Below are the records; output them exactly from the first line through the line with "Why this movie was taken", stopping there.

(Records contained in a dataset)
▬▬▬▬▬▬▬▬▬▬
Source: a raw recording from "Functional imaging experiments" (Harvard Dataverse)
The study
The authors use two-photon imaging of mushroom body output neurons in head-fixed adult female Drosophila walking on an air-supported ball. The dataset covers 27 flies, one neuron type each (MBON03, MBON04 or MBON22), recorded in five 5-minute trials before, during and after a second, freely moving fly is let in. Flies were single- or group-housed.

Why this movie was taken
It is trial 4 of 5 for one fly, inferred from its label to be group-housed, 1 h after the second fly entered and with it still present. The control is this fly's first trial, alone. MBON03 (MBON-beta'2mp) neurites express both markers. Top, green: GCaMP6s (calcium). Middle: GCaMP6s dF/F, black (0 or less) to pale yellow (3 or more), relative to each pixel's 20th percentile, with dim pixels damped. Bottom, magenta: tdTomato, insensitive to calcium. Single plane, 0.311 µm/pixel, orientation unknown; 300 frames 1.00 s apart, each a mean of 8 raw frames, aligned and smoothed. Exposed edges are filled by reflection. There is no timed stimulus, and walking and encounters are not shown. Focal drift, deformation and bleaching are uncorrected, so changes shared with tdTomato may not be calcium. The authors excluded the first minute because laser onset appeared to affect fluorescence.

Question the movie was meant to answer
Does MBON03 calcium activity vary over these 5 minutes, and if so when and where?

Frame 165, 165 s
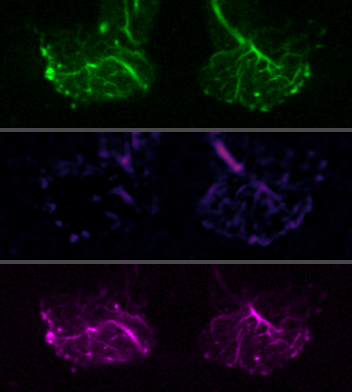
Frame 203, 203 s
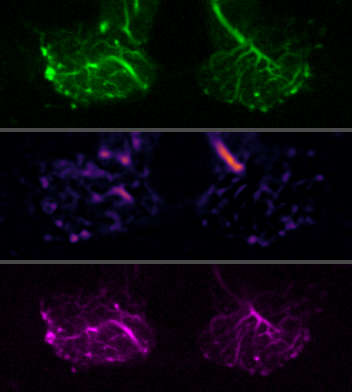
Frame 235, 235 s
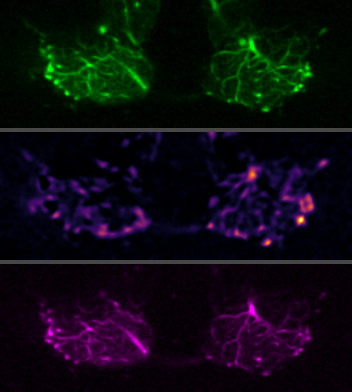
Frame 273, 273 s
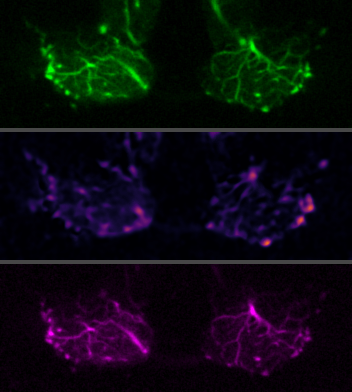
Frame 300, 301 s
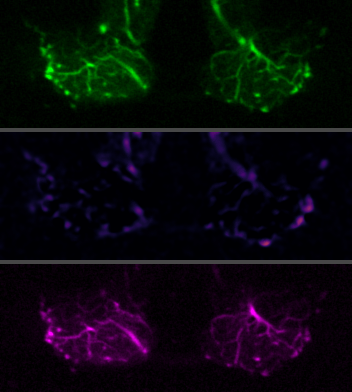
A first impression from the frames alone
The two MBON03 arbors trade dominance within about 10 s, ending in a nearly one-sided calcium rise. At 273 s the arbor opposite the stout neurite has a diffuse dF/F glow while its partner is patchy. At 274 s both are filled. By 283 s only the stout neurite's arbor is filled, including the spaces between its branches, and the opposite one is down to its rim and a few branches. tdTomato keeps nearly the same branches on both sides, and the earlier notes measured changes of 5% or less against about 35% in the GCaMP6s/tdTomato ratio. Inference: part of the drive is hemisphere-specific. Speculatively, it could follow a turn, a one-sided sensory cue from the other fly, or lateralised dopamine or Kenyon cell input. If real, it means averaging the two sides would hide part of the signal.

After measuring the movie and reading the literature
Left and right MBON03 calcium briefly diverge
In one fly, once, the matching memory-output arbors on the two sides of the brain, which usually brighten together, diverged for a few seconds as one rose about 30% while the other stayed nearly level; similar divergences also occur in this fly when it is alone, and their cause is untested.

The tests that would settle this could not be run: a second plane to exclude roll, unsmoothed raw frames, ball yaw and the other fly's position, and other flies. What follows concerns one event in one fly.

MBON03 has one cell per hemisphere, with dendrites in the opposite lobe, so the two arbors should report two neurons. The first reader saw them trade dominance and end nearly one-sided.

A side-biased rise is present. Relative to tdTomato, the stout-neurite arbor rose from 1.00 of its median at frame 271 to 1.35 at 282 and returned to 0.99 by 290. The other arbor went 1.14, 1.11, 1.07, and tdTomato changed little. Compared with frames whose tdTomato image was most alike in both arbors, the right-minus-left difference exceeded all 12 matches in 5 of the 7 frames 279-285, and fell below them at 271. A planted one-sided 20% rise was recovered and a two-sided one gave zero.

The wording is too strong. The left arbor did not hand over its signal: from 271 to 282 it changed by -0.02 log units while the right gained 0.29. It stayed above its median when the dF/F panel made it look empty. Opposite-direction changes in plane-similar pairs are rare, 3 of 163.

Several measurements go against independent activity. Regression on tdTomato shape reduces the difference at 282 from 0.19 to 0.13 or 0.08. A shared signal with a larger right gain removes most of the difference at 279, though not at 271, 273 or 282. Over the whole movie only 40 of 215 frames lie outside their matches, with about 33 expected. The window is the highest of 233 but was chosen after being seen, and a detrended event search did not select 279-283.

Processing matters. Per-pixel F0 exaggerates the left loss. Averaging 8 raw frames and smoothing could blur small motions within a second. A single-plane recording could show a roll that alters green more than red.

All four other trials of this fly contain runs of at least three out-of-range frames, the alone trial included. The second fly is therefore not required, and no change over trials can be assigned to it.

At about 60%, I read this as partly independent calcium in two homologous cells on a mostly shared signal (correlation 0.62-0.81). Input, excitability, dopamine and turning are all untested. The nearest opened paper shows lateralised output-neuron activity in larvae given one-sided odour. What remains new is an unstimulated difference in adult MBON03. I did not find it reported, but the dataset's own paper was not found. The archive holds ball and tracking data that could test the behavioural link.

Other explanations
1. Focus, roll or deformation with depth-dependent green/red ratio (about 25% as the main cause). For: the ratio differs between structures; tdTomato shape predicts part of R-L (cross-validated R2 0.22 here, 0.82 at 2 h); the plane wobbles within 271-283. Against: R-L at 279 and 281-284 exceeds all jointly matched frames, and no tdTomato dip is flagged after frame 229. A roll that changes green but not red is not excluded.

2. One shared signal with larger gain on R (about 12% alone). For: R varies more than L in all five movies, and the gain-1.46 fit absorbs most of 279. Against: it leaves 271 at -0.192, 273 at -0.146 and 282 at +0.136, with residual SD 0.068; R rose 0.289 from 271 to 279 while L changed 0.027.

3. Display artefact of per-pixel F0. It exaggerates the left loss but is not the source of the ratio change.

4. A second labelled cell, MBON04. It is bilateral with sparse dendrites, and leak into it is reported for another MBON driver. It would add shared signal, so it does not explain divergence. The driver here was not stated in anything read.

5. Turning, the other fly's bearing, lateralised dopamine. Not testable here. Divergences occur alone, so the second fly is not required.

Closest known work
- PMC13537232 (opened at passages; larval mushroom body, Sci Adv 2026) is the nearest. Same: some output neurons carry left-right differences, and one-sided activation biases turning. Differs: larva, one-sided odour, other neurons. It notes that adult olfactory receptor neurons project bilaterally, so adult olfactory drive should be more symmetric.
- PMC4273437 (opened at passages; Aso 2014). Anatomy: one MBON-beta'2mp per hemisphere, dendrites contralateral. No activity comparison in the passages read.
- PMC4416108 (opened at passages; Owald 2015). Odour imaging of M4/M6, with hemispheres scored separately where possible as independent samples. The passages read do not compare ongoing left and right activity.
- PMC10588983 (opened at passages). Steering neurons downstream of MBONs; no left-right MBON imaging in the passages read.
- PMC12889419 (search result only). Preprint of the larval study.

Left as new: an unstimulated left-right difference in adult MBON03, in one fly, if it is calcium.

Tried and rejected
- Regression on tdTomato shape as the main correction: cross-validated R2 was -1 to -8 in the alone movie, which has large tdTomato dips, so image matching was preferred. It shrank the effect and is reported as evidence against.
- A detrended event search did not select 279-283.
- Strict pair matching (correlation above 0.996) left too few pairs. At 0.993, differences 5-15 s apart have SD 0.063 against 0.033 at 1 s. This fits slow real differences or slow drift. The key pairs 271-282 and 273-282 (tdTomato correlations 0.985-0.991) miss that threshold.
- Opposite-direction pairs were rare: 3 of 163 here, 0 of 140 alone, 6 of 175 before, 5 of 117 during, 1 of 305 at 2 h. 'Trading dominance' was dropped.
- Medial and lateral R as separate units: they correlate at 0.94, so this was dropped.
- The most negative matched R-L, -0.33 at frame 198, lies beside tdTomato dips at 196 and 199 and was not counted as calcium.

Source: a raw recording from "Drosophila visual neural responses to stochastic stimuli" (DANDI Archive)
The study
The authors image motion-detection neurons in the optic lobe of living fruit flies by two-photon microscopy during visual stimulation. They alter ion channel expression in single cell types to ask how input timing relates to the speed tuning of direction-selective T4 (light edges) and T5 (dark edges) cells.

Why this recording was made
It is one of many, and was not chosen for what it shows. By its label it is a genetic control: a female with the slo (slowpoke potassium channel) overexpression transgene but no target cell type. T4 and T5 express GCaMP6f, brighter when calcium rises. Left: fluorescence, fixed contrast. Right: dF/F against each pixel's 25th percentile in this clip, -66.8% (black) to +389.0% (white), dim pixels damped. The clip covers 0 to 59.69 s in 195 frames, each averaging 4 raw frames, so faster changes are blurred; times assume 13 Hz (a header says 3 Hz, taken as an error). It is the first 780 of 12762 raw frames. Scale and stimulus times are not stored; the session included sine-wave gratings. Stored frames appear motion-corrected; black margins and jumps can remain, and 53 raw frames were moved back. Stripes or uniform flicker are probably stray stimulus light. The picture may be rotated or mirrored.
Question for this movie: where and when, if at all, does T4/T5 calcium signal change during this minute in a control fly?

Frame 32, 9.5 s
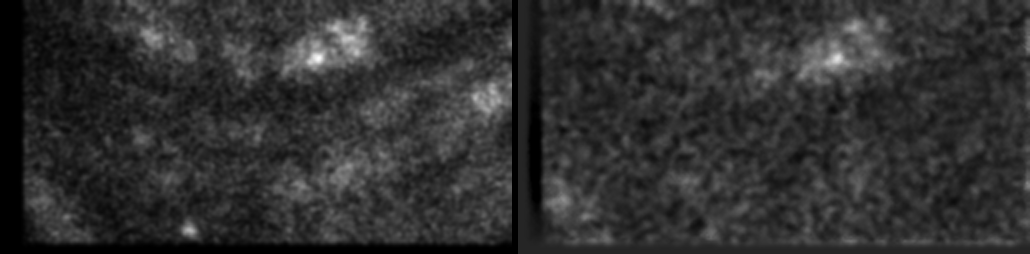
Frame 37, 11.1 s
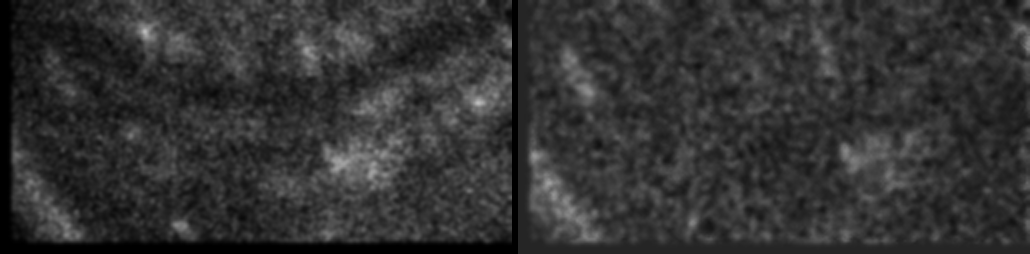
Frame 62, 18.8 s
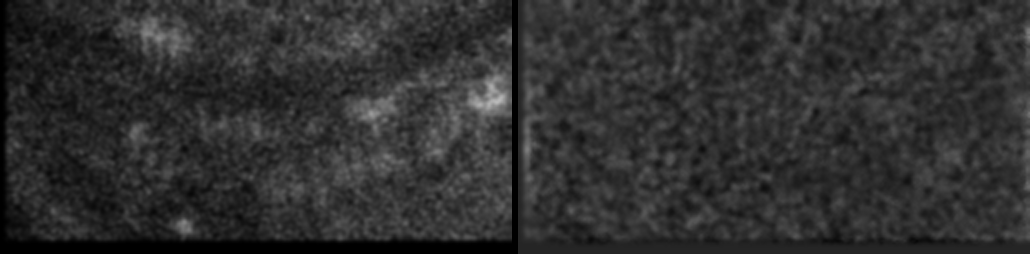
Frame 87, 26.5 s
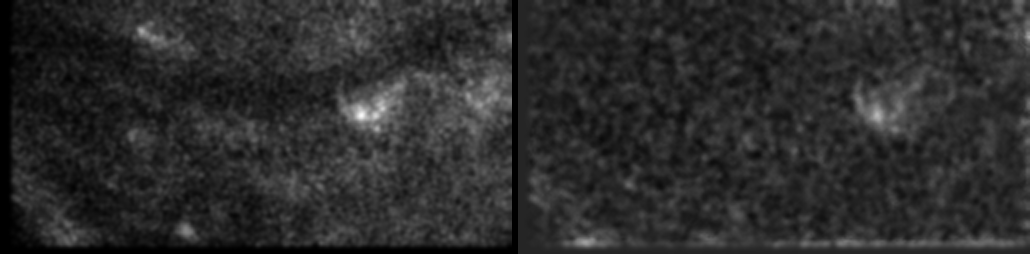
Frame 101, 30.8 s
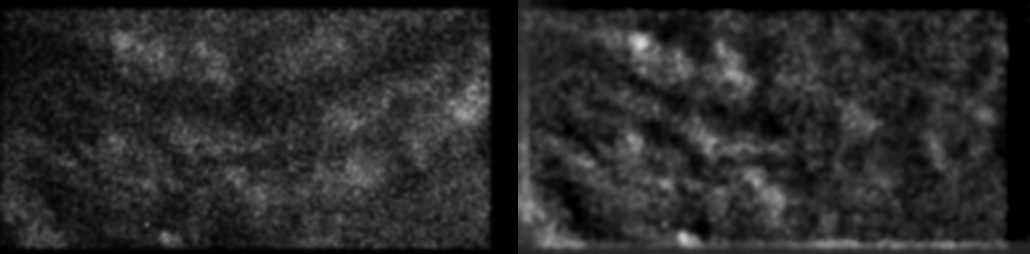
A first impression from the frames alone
One upper-band site takes part in all five main bouts despite opposite sweep directions and presumed polarities. Seen: roughly the same site is raised at 9.5-10.2, 25.2-25.5, 32.9-34.2, 46.5-48.3 and 57.8-59.7 s. It is by far strongest in the third and fifth bouts, whose sweeps run in opposite directions, and weaker at 25 and 47 s. Known: each lobula plate layer carries terminals tuned to one direction, from both T4 and T5. Inference: mixed polarity at a site is expected, but strong responses to both senses of sweep are not, if this is one layer and the apparent sense matches stimulus direction. The optical section may mix layers, the band may not be a single layer, or the third and fifth stimuli may differ along another axis.

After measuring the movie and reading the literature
One patch joins five bouts; opposite directions unproven
In one control fly, a patch of motion-sensing nerve-cell branches brightened in all five bursts of this minute, but without a record of the stimuli, and with each burst seen once, it cannot be shown that the patch answers opposite directions of motion.

The decisive test cannot be run: the stimulus record is missing and each bout occurs once. Whether this patch answers opposite directions is therefore untested.

T4 and T5 terminals in each lobula plate layer prefer one direction (reviewed), so a patch answering both senses strongly would need explaining.

What is seen, in one fly, is a patch that brightens in five of five bouts, with dF/F peaks of 1.03, 0.47, 2.49, 0.95 and 2.18 over quiet noise of 0.03. The two largest are clipped in up to a fifth of pixels. Bout timing is shared by five of six flies, all ten pairs exceeding every circular shift; the Mi1-slo fly does not share it. The activity is therefore probably driven by a common stimulus sequence.

The patch is not uniform. Bouts 1 and 5 weight its left and centre, bouts 2 and 4 its right corner, but these are differences of emphasis: most of bouts 2 and 4 overlap bout 5. Position in the visual field could explain them as well as direction tuning could.

For bouts 3 and 5, the pair in question, the footprints nearly coincide (Jaccard 0.93), and only 1.4% of 1965 unclipped pixels clearly prefer one. This counts against separable subregions, the first reader's suggested refutation, though mixing finer than the image resolves remains open.

The opposite sweep is weak. Bout 5 crosses the patch left to right over 3.6 displayed frames; bout 3 lights it within 1.1, near the sampling limit, with a shallow reversed x gradient. That sign survives changes of threshold and removal of clipped pixels. Over the whole upper band, however, the orders are uncorrelated (r -0.02), and in the lower band they agree. A different axis or speed fits better than a reversal, but a faster reversed stimulus is not excluded. Averaging four raw frames limits this comparison, and the bout 3 rise falls in displaced frames, although its pattern persists after the image returns (r 0.88).

No movie of six shows bouts 3 and 5 reversed beyond a map-shift null; another bout pair passes in one of six, as expected by chance. That null is wide, so this is weak evidence.

I conclude that the two stimuli share a direction component of this patch, or that several subtypes share its pixels; the data do not choose. The nearest paper opened found overlapping response areas for stimuli sharing a component and rarely otherwise; varied tuning within layers is also in print. The source paper could not be opened, only its abstract. Nothing new is established.

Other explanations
1. Shared preferred-direction component, about 48%, and 2. several subtypes within pixels, including a dendritic layer where subtypes intermingle, about 40%: evidence for and against as above. For the dendritic version: T4/T5 dendrites lie in the medulla and lobula. Against: nothing in the movie identifies the band.
3. Motion or focus change making or altering bout 3: 5%. For: its whole rise falls in displaced frames, and averaging 4 raw frames with a 1.1-frame spread could hide or distort a sweep. Against: the map at 107-109 matches that after return at 110-112 (r 0.88), and other flies respond at 32-36 s.
4. Terminals of one subtype answering both opposite directions: 4%. For: same footprint, reversed local x gradient. Against: strong direction selectivity in print; no reversal over the band.
5. Spontaneous or state-driven: 3%. Against: timing shared by 5 of 6 flies.

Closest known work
Nearest: PMC5047565 (opened). T4/T5 terminal areas activated by one diagonal direction overlap those of its two component directions (34.8% and 48.1%) and rarely the other two (3.0-5.6%). Same: one area answering more than one stimulus. Differs: stimuli known. It favours a shared component here and speaks against opposite stimuli sharing an area. Left as new: nothing established.
PMC8769539 (opened): T4/T5 terminals, GCaMP6f, ON and OFF edges in eight directions; six subtypes, varied tuning within layers, opposite tuning in adjacent layers. Differs: single terminals and known stimuli.
PMC5582866 (opened): one cardinal direction per layer, dendrites in medulla and lobula; supplies the expectation.
PMC10522332 (opened): same lab's region selection. PMC5737883 (opened): uses a single-subtype driver to image T4c/T5c dendrites.

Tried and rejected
- Non-overlapping subregions for bouts 3 and 5: came out against (1.4% of unclipped pixels).
- Reversed onset order between the 24-27 s and 32-36 s bouts as a general pattern: raw r was negative in main and three others (-0.40 to -0.69), but against shifted maps only 1 of 6 passed p<0.05 (p 0.031), with main at p 0.18. Dropped.
- Bout 3 as the sum of bouts 1 and 2: R2 0.63.
- Clipping as the cause of the reversed local gradient in bout 3: sign stays with clipped pixels removed.
- Block counts at a fixed threshold: not used; false positives in quiet frames 3-55%.
- The map-shift null is wide (about +/-0.4 to 0.8), so it has little power for any single movie.
▬▬▬▬▬▬▬▬▬▬
**ANSWER FOR THIS EXERCISE**
Source: a raw recording from "Functional imaging experiments" (Harvard Dataverse)
The study
The authors use two-photon imaging of mushroom body output neurons in head-fixed adult female Drosophila walking on an air-supported ball. The dataset covers 27 flies, one neuron type each (MBON03, MBON04 or MBON22), recorded in five 5-minute trials before, during and after a second, freely moving fly is let in. Flies were single- or group-housed.

Why this movie was taken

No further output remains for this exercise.